Fraudulent actors evolving across trucking industry, Highway CEO says

Highway’s Jordan Graft sees fraud and cybercrime escalating in commercial transportation

“It’s really important that we make our brokers better and make them the hero,” said Jordan Graft, founder and CEO of Highway. (Photo: Jim Allen/FreightWaves)

ATLANTA — Jordan Graft sees a lot of corruption, bad actors and fraudsters in the trucking industry.

“People used to be able to hire a carrier based on three emails, passing a rules assessment and an insurance certification and that’s just not possible anymore. The world’s just changed,” Graft, founder and CEO of Highway, said at FreightWaves’ Future of Supply Chain event.

Graft was joined on stage Wednesday by FreightWaves CEO Craig Fuller in a discussion titled “Trucking Fraud and Cybercrime Briefing.”

“We see fraud at almost every layer, whether it’s the insurance: Whether it’s the ELD layer, whether it’s email phishing, fraud is everywhere. They’re trying to get in at every point of access of a freight broker,” Graft said.


Dallas-based Highway is focused on solving the digital identity problem in the trucking industry. The firm aims to remove risk and friction between brokers and carriers by being an onboarding provider with a carrier identity engine.

Identity theft, double brokering and other types of fraud are costing the trucking industry over $100 million annually, according to experts.

Fraud and carrier identification must be addressed through layers of security, Graft said.

“You have to have a multilayered solution that’s looking at not just does this carrier pass my overall company’s rules assessment, but what type of freight am I willing to give that carrier?” Graft said. “That’s the evolution that I think is the most fundamentally changing of what Highway is. Now we’re saying, OK, they may pass, but this carrier doesn’t get access to consumer electronic loads out of Southern California, or they don’t get access to high-value loads for this shipper.”


He said security is about removing friction from the process of carrier-broker relationships.

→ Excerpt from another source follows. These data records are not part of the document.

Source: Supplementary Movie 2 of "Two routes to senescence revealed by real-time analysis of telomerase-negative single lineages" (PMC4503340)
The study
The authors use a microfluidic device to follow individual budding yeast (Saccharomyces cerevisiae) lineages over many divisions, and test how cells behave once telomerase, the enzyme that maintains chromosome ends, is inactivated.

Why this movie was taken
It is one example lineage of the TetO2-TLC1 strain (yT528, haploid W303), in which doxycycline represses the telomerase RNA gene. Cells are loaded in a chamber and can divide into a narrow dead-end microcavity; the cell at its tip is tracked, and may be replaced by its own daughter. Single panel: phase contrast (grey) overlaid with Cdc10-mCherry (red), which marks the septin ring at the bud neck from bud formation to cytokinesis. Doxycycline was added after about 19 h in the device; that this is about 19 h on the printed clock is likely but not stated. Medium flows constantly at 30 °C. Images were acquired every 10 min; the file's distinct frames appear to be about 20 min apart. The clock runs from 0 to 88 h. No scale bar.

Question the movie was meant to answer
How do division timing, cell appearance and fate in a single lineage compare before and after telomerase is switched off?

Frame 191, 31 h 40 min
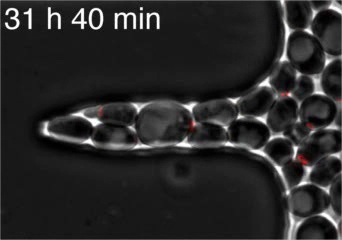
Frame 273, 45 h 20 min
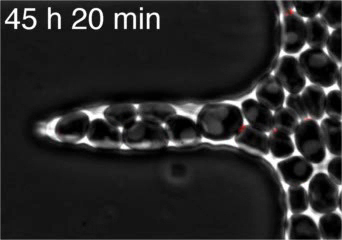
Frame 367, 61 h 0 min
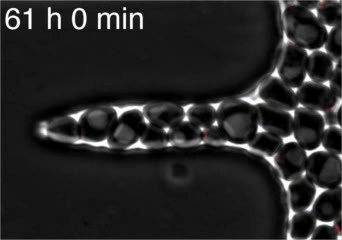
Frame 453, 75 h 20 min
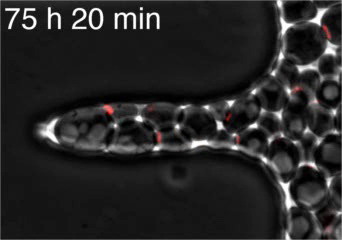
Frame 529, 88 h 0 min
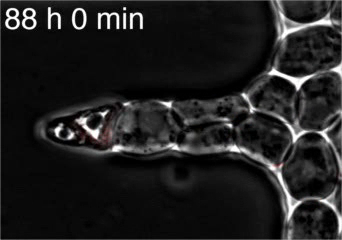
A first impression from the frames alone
The enlarging arrested cell appears to push the cavity walls apart, and the walls partly relax after she dies. Frames: the cavity around the tip cell is clearly wider at 82 h 50 min and 85 h 20 min than at 0 or 61 h, with walls bowed around her. At 88 h, with only a shrunken remnant there, the tip looks narrower again. Established: walled cells confined in elastomer can build growth-induced pressure and deform it, and compression can itself alter yeast cycle progression. Inference: arrest plus continued growth turns the cell into a pressure source, which may contribute to her slow cycle, her neighbours' rectangular shapes and her collapse. It is a possible confounder for fate at the tip. Apparent width could also include phase halo changes.

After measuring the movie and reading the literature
Swollen senescent yeast bulges its rubber trap
In three of three movies of yeast lacking telomerase, and not in the one healthy control, swollen cells pushed the silicone trap walls outward, and the walls fell most of the way back when the big cell collapsed (two movies) or slid away (one).

What cannot be tested here comes first: there is no pressure calibration, no z-stack and no comparison of narrow with open traps. So the force, the way the wall gives, and any effect on cell fate stay untested.

What is seen is clear. In 3 of 3 telomerase-off movies, one cavity each, swollen cells push the cavity walls outward; in the 1 telomerase-positive movie the walls stay put. In the main movie, width 60 px from the tip was 48.3 px empty and 43.5±1.7 packed with small cells, and reached 69.6 around the giant tip cell. The upper wall moved about 14 px and the lower about 8 px relative to a fixed mark. Between frames 519 and 520 the cell became a shrunken remnant and width fell from 63.8 to 52.9 px. At 45-90 px from the tip, 59-83% of the bulge was lost relative to the empty cavity, or 48-73% relative to the packed one.

Some measurements cut against a simple story. At 120 px the cavity widened after death, beside swollen neighbours. At 75 px width had begun to fall before visible collapse. In Movie 4 the bulge sits at a neighbour, while the tip cell's own part is not widened. In Movie 3 the wall narrowed as the giant cell slid toward the mouth, over an hour before it lysed. So fall-back came with collapse in 2 of 3 movies and with exit in 1 of 3. It marks unloading, not death.

Artefacts are unlikely. Thresholds agree in all four movies apart from the lowest one at some positions, the halo outside the wall moves as well, small cells make the cavity look narrower, and Movie 4 has steady background across its drop.

The simplest explanation is a growing, turgid walled cell pressing on elastomer. PMC11809470 uses such deformation of PDMS by confined yeast to measure pressure. Left over is the giant senescent cell and the sudden unloading. Bending, tilting on the bonded base or peeling cannot be separated; a straight line staying under the bulge fits the latter two.

That pressure slows the cycle is not supported in this one lineage: long-lived rings precede the fast bulge, swollen cells with bright rings lie in the open chamber, and consecutive long cycles depend on Mec1. A part in death is untested. Telomerase-positive giant cells were not available, so the link is to size, not to telomerase itself.

The paper does not discuss the walls in the text searched or the supplement. Fig 2b shows the widened cavity without comment; Figs 1, 3, 4 and 5 do not plot it. This is a useful caution for narrow traps, and a new case of a known kind.

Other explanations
1. Halo, focus or display scaling as main cause (about 3%). For: background steps at frame 520 in the main movie and declines in Movie 3; halo fades and a double contour appears at the bulge. Against: thresholds agree in all 4 movies, with the lowest one invalid at some Movie 4 positions; halo-to-halo distance also widens in Movies 3 and 4; background is steady at 31-32 in Movie 4 across the drop.
2. Wall tilting on its bonded base, or PDMS peeling from glass or roof, instead of in-plane bending (about 35%, may coexist). For: a straight line stays near the old lower wall under the bulge; residual width. Against peeling: quick return close to the old position. Not separable in one focal plane.
3. Drift or zoom (<1%): width is drift-free and the main movie is registered to a fixed mark.
4. Medium pressure or slow PDMS swelling (<3%): Movie 1 stable for 96 h; changes are local and reversible.
5. Mechanical pressure as primary cause of arrest (about 5%), or contributor to death (10-15%): see above.

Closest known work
PMC11809470 (passages opened) is the nearest: S. cerevisiae in a PDMS chamber (10:1, bonded to glass) deforms the elastic wall, calibrated at 8.2 µm per MPa, to measure growth-induced pressure. Same: organism, elastomer, walls pushed by confined growth. Left as new: giant senescent cells in an open-mouthed cavity, and loss of the bulge within one frame at collapse or exit.
Abstracts only: PMC6386581 (arrested yeast overgrow, cytoplasm dilutes), PMC8973578 (earlier yeast traps may impose spatial constraint and mechanical stress on large cells), PMC8502270 and PMC13168691 (single-lineage senescence).
PMC5022770 could not be opened; a lead from memory only.

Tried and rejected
First edge detector jumped onto the square mark and its y search saturated; rejected. Dark-halo tracker crashed, then lost the faded halo at peak in the main movie; replaced by kymographs and a fixed step above background. Threshold 12 fails at some positions in the main movie after frame 520 and at some in Movie 4. Width after frame 524 not used for recovery. The idea that wall fall-back marks death was rejected by Movie 3. No cell-area segmentation or pressure calibration. Movie 1 has a wider cavity and no giant cell, so it controls for time and medium, not for cell size or geometry. Top and bottom positions in Movies 1, 3 and 4 are not drift-corrected; only widths are used.

“We allow brokers to do load level compliance and change the requirements, and that’s so important in this industry, in this market right now, because you have to reduce friction,” Graft said. “You can’t put friction on the entire business; you have to let certain things move really quickly, like your bottled water loads or your low-risk, low-value loads. Those need to be able to move quickly and not put a lot of friction on your carrier sales team to get those loads covered.”

A sense of security with high-value loads is important to brokers, Graft said.

“You want to focus your effort and energy and any compliance or risk function, you want to put that stuff in a matrix and focus on the ones that have the highest risk so that you don’t overly burden the entirety of the business,” he said. “How that relates to the freight brokers and their ability to serve shippers is that we think we make our brokers better. That’s our job. We don’t serve shippers. We don’t sell to shippers. We never will. We serve one master, and it’s really important that we make our brokers better and make them the hero.”